▶ [Exercise goal]:
Lines in the entries below where the word "receptor" shows up should each be copied.

START Recorded data

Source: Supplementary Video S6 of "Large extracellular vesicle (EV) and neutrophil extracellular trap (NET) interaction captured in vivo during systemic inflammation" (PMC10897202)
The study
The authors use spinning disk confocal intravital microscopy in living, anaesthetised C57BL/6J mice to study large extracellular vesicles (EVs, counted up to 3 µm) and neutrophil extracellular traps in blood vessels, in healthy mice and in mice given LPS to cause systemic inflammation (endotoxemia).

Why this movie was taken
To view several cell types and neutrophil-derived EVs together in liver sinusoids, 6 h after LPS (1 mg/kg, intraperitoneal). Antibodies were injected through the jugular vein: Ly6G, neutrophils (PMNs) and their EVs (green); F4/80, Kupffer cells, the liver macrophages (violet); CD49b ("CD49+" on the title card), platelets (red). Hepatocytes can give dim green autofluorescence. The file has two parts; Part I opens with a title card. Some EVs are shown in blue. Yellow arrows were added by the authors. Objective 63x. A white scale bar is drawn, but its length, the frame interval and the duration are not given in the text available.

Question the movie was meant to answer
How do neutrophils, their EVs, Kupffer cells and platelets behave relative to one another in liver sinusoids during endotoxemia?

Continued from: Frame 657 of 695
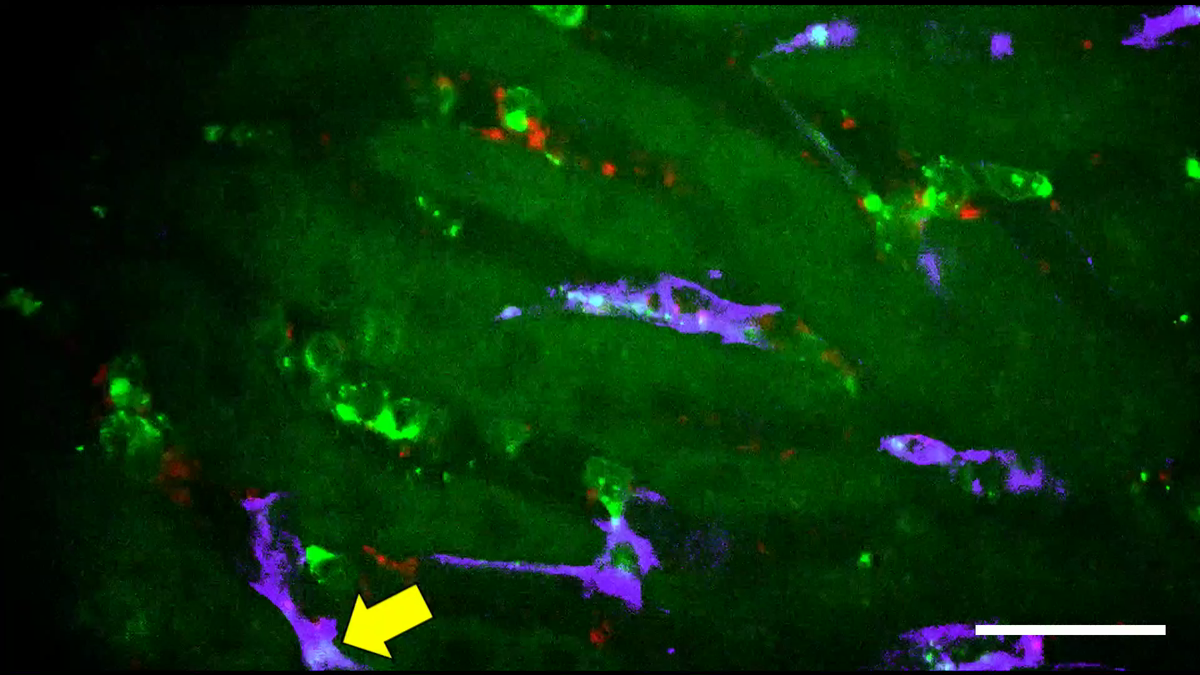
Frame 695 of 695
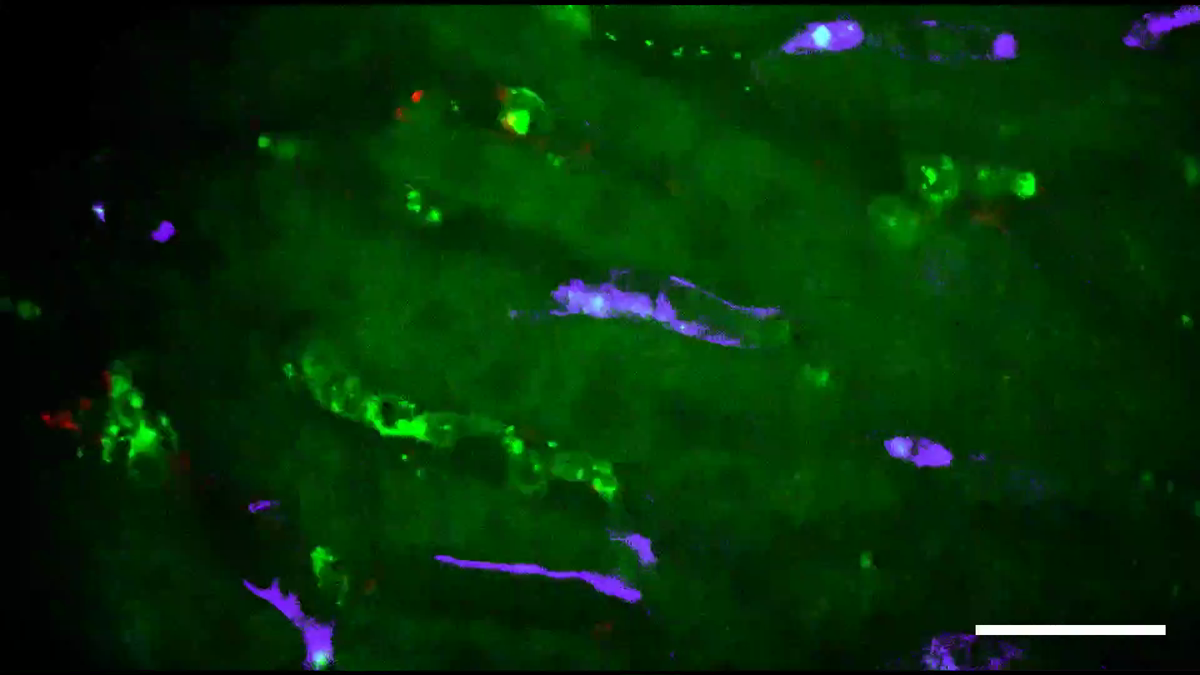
The neutrophils are crawling along the sinusoid while some Kupffer cells hold their Ly6G cargo unchanged. The neutrophil on the branched Kupffer cell leans away and elongates steadily toward its neighbours, its Ly6G-bright end trailing, until it joins them in a nearly continuous file. The beaded row I thought might be shedding is part of this file, so shape change is the better reading. Chemokine gradients or neutrophil-derived LTB4 could drive such alignment, though neither is tested here.

The authors mark a compact Kupffer cell whose Ly6G patch stays at one end. The round Ly6G body in the previously marked Kupffer cell of the upper channel is undiminished. The central macrophage keeps a patch at the same end, but it shrinks and dims along with F4/80, while the cell's far arms flank a faint neutrophil outline, probably an embrace. Persistence in the first two supports stored or tightly held vesicles, but the movie ends without showing entry.

The row of Ly6G spots in the upper channel returns in its earlier positions, so it is anchored and had only left focus. Kupffer processes and many platelets fade together, so a depth shift may explain much of their loss.

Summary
Six hours after LPS, liver sinusoids act as a trap: Kupffer cells provide a fixed scaffold, while neutrophils lodge, reshape and crawl among attached platelets. In the first view (frames 169–289), mixed clusters persisted. One neutrophil moved along its channel with its Ly6G-bright end behind, and that end frayed into beads that stayed where it had been (frames 201–227). These joined a row that faded, then returned in the same positions (frames 269–289).

In a second view (frames 291–409), a large Kupffer cell kept a neutrophil at one end while its platelet signal vanished, and a Ly6G ring appeared within its F4/80 area. A bright strand parted from that neutrophil and was drawn in toward others crowded at a junction.

In Part II tissue (frames 579–695), several Kupffer cells held Ly6G bodies, while neutrophils gathered into a file. Platelet-positive area fell by about three quarters or more within each view. As this repeats each time, bleaching and depth probably contribute, so it should not be read as a response to LPS. Vessel-wall adhesion and chemoattractants probably shape this behaviour, but neither was tested.

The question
The movie answers it partly. Neutrophils keep contact with platelets and Kupffer cells (frames 169–239 and 335–409). One neutrophil stayed on its Kupffer cell after platelets disappeared (frames 337–409), but the field-wide platelet decline prevents comparing turnover rates. Neutrophils can still reshape and move (frames 199–239 and 621–695).

Small Ly6G-positive bodies, probably vesicles, occur in trails and within Kupffer outlines (frames 315–409 and 579–695). Membrane being left by a withdrawing neutrophil rear is seen (frames 201–227). Retention is clear in one marked Kupffer cell, whose compact body is unchanged from frame 579 to 695; in the central macrophage the overlap shrinks. Entry is never seen, so engulfment is supported but unproven against tight surface binding or antibody uptake. This movie has no healthy-mouse view. In the paper's Video S4, Ly6G particles also lie beside neutrophils in healthy livers, so shedding itself need not be caused by LPS.

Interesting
First, Ly6G-positive spots form stationary rows (frames 203–227, 269–289, 625–635 and 667–695), and part of the first row comes from a retracting neutrophil rear. This resembles the migrasomes and beaded retraction fibres reported for neutrophils [PMC11473597]. I am confident of the deposit and the anchoring, but not of the name. Faster volumetric imaging with a membrane or tetraspanin reporter could tell, with and without CD44 blockade, since CD44 dominates neutrophil adhesion in endotoxemic sinusoids [PMC4330908].

Second, platelets often gather at the Ly6G-bright, trailing end of neutrophils (frames 223–227, 373 and 409). This could reflect capture by PSGL-1 clustered at the rear. Confidence is low to moderate, because platelets sometimes dot the whole edge. PSGL-1 labelling during tracking, plus P-selectin blockade, would test it.

Third, Ly6G cargo is uneven: it sits at one end or the base of some Kupffer cells, others show little, and it fades in some while staying constant in another (frames 579–695). This could mark a local phagosome store, loss of surface-held material or a shift in depth. I am moderately confident of the pattern, not its cause. A phagosome or acidification reporter, with isotype and Fc-block controls, would distinguish storage from surface binding.

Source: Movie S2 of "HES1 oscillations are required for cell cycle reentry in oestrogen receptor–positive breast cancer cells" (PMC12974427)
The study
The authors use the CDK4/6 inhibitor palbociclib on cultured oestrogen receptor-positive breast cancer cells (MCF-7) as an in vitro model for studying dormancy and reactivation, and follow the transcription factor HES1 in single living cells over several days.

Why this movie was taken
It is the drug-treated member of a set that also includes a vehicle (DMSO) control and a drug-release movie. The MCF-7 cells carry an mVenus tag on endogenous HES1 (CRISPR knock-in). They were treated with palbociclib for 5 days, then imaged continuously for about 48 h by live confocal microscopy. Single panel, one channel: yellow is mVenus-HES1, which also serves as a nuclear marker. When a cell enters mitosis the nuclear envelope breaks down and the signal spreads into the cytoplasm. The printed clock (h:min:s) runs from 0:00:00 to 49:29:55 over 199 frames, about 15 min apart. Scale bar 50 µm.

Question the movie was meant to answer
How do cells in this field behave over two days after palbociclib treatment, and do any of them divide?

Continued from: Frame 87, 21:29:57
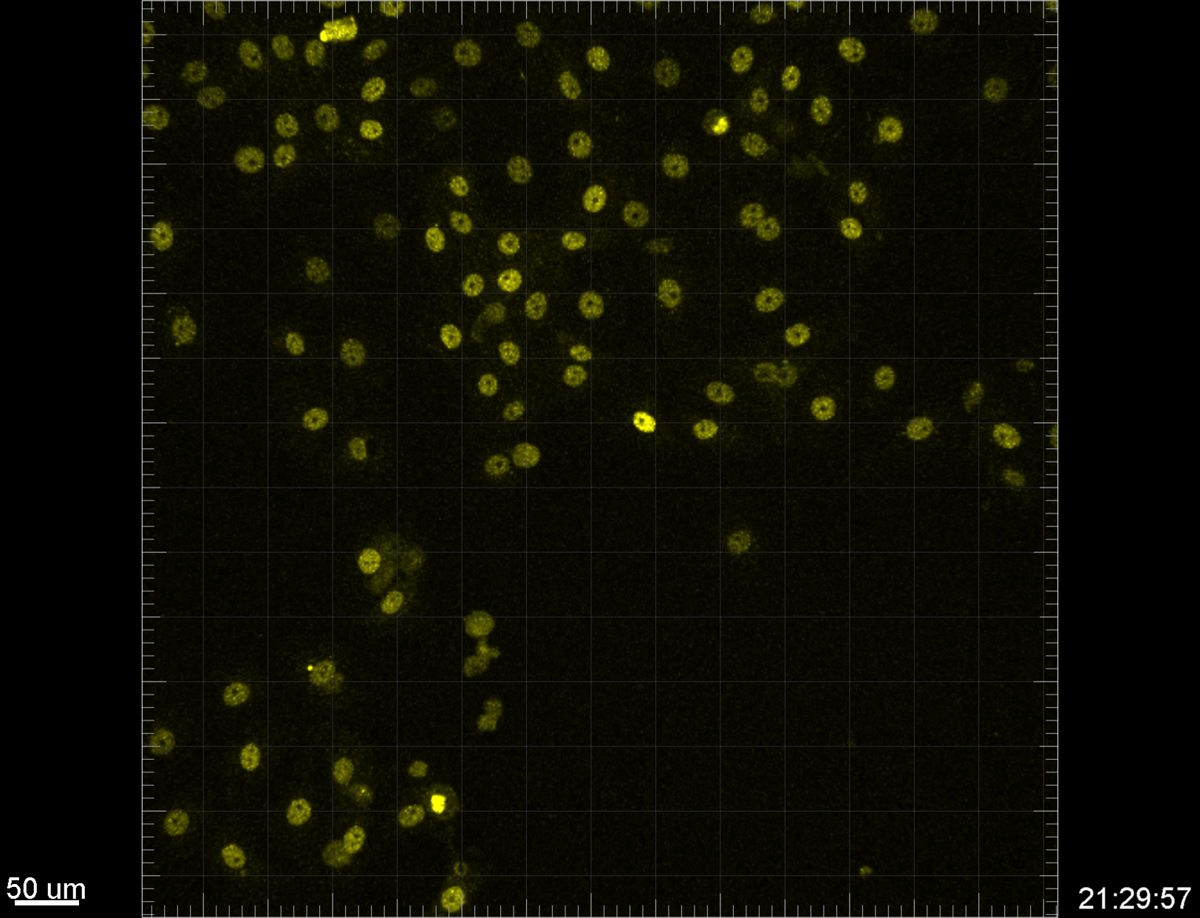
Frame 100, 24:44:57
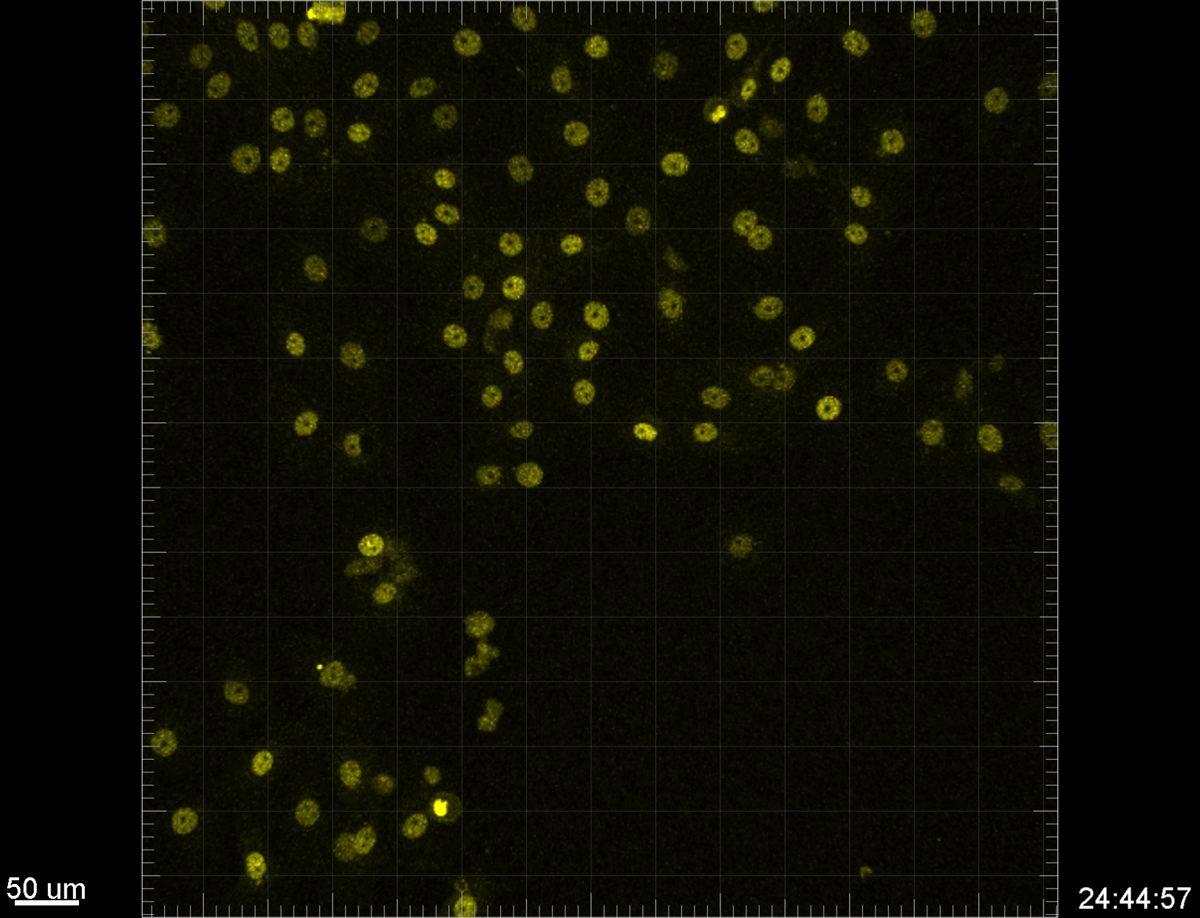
The lower-edge HES1 surge now reverses, while another arrested cell begins its own. The bright nucleus stays high until about 23:00, then fades clearly by 24:45. It keeps its outline and dark patches, so degradation outpacing synthesis is likelier than the condensation I wanted checked, although it looks somewhat flatter. Along the same edge, about 150 µm away, a nucleus gains mVenus-HES1 from around 23:00 and becomes one of the brightest, so uniform bleaching or focal drift cannot explain both.

No nucleus I can follow gives daughters. After a full day this carries weight: cycling MCF-7 cells typically double in roughly one to one and a half days, so about a hundred should have produced many mitoses. Most are probably held before S phase, though HES1 alone cannot show G1.

Two rounded cells, in the upper right and lower left, have kept compact bright cores since the movie began and still sit in a diffuse halo without splitting. A day is far longer than a normal mitosis, so death is much likelier, although prolonged mitotic arrest cannot be formally excluded.

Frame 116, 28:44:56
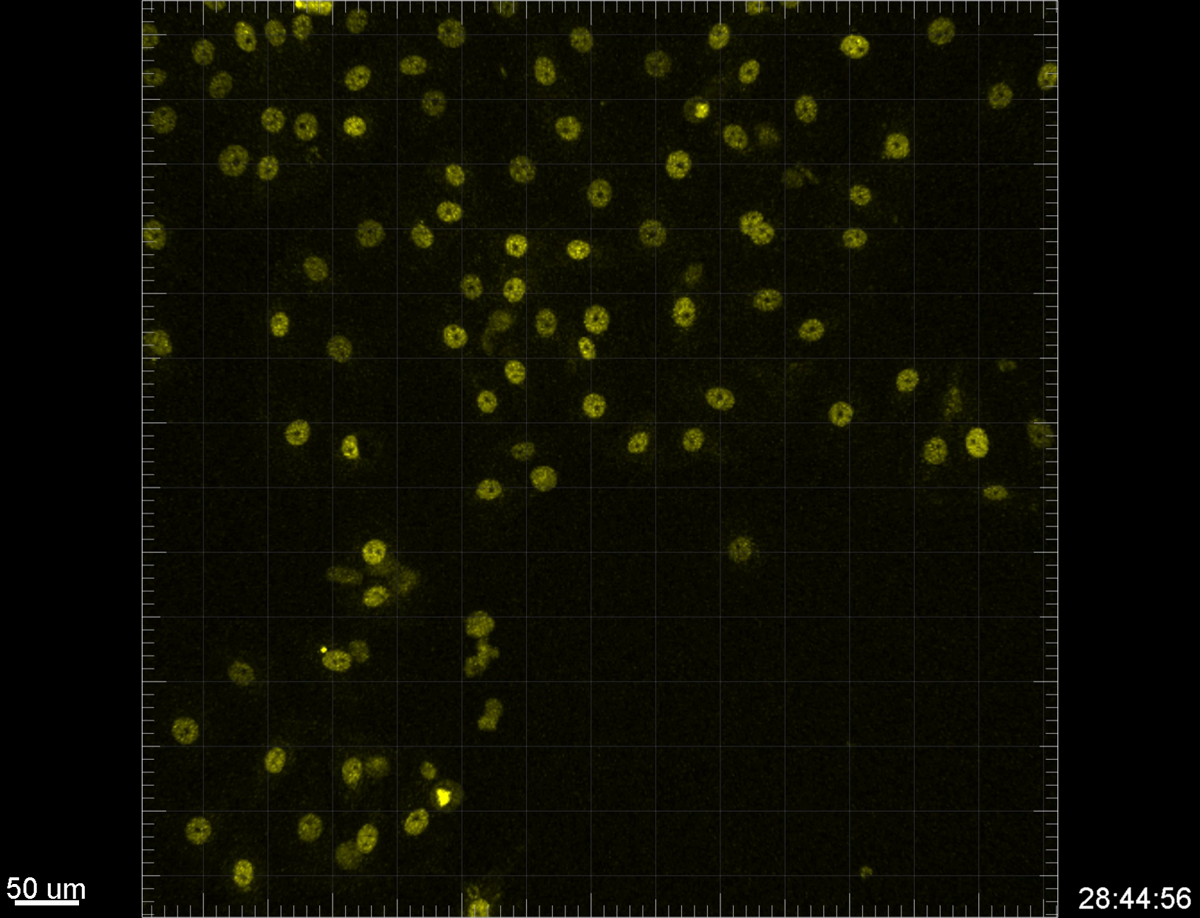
HES1 surges keep passing independently through the arrested cells. The lower-edge nucleus that surged last dims by about 26:00. The one that surged before it keeps fading as its dark patches return, which all but rules out condensation. A neighbour peaks near 26:45 and falls, while a nucleus farther right along the edge rises from about 27:30 to become the brightest there. Repeated rise-and-fall over a few hours fits bursts of synthesis cut short by self-repression and rapid turnover, though not yet a regular rhythm.

Two abrupt nuclear losses interrupt this. In the upper right, a nucleus stretches into a narrow bright form by 25:00 and is gone at 25:15, leaving a faint diffuse patch and no daughters over the next hours, which fits rupture or death. Then two touching nuclei near the lower edge, intact at 28:15, fade to a remnant at 28:30 and vanish by 28:45. Simultaneous loss could mean envelope breakdown in a binucleate cell, but rupture, detachment or death is as likely; only daughters would show division, and none is visible.

The two haloed bright-cored cells, unsplit since the movie began, further favour death over normal mitosis.

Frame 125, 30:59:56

END Recorded data

▶ [Expected answer]:
Source: Movie S2 of "HES1 oscillations are required for cell cycle reentry in oestrogen receptor–positive breast cancer cells" (PMC12974427)
The authors use the CDK4/6 inhibitor palbociclib on cultured oestrogen receptor-positive breast cancer cells (MCF-7) as an in vitro model for studying dormancy and reactivation, and follow the transcription factor HES1 in single living cells over several days.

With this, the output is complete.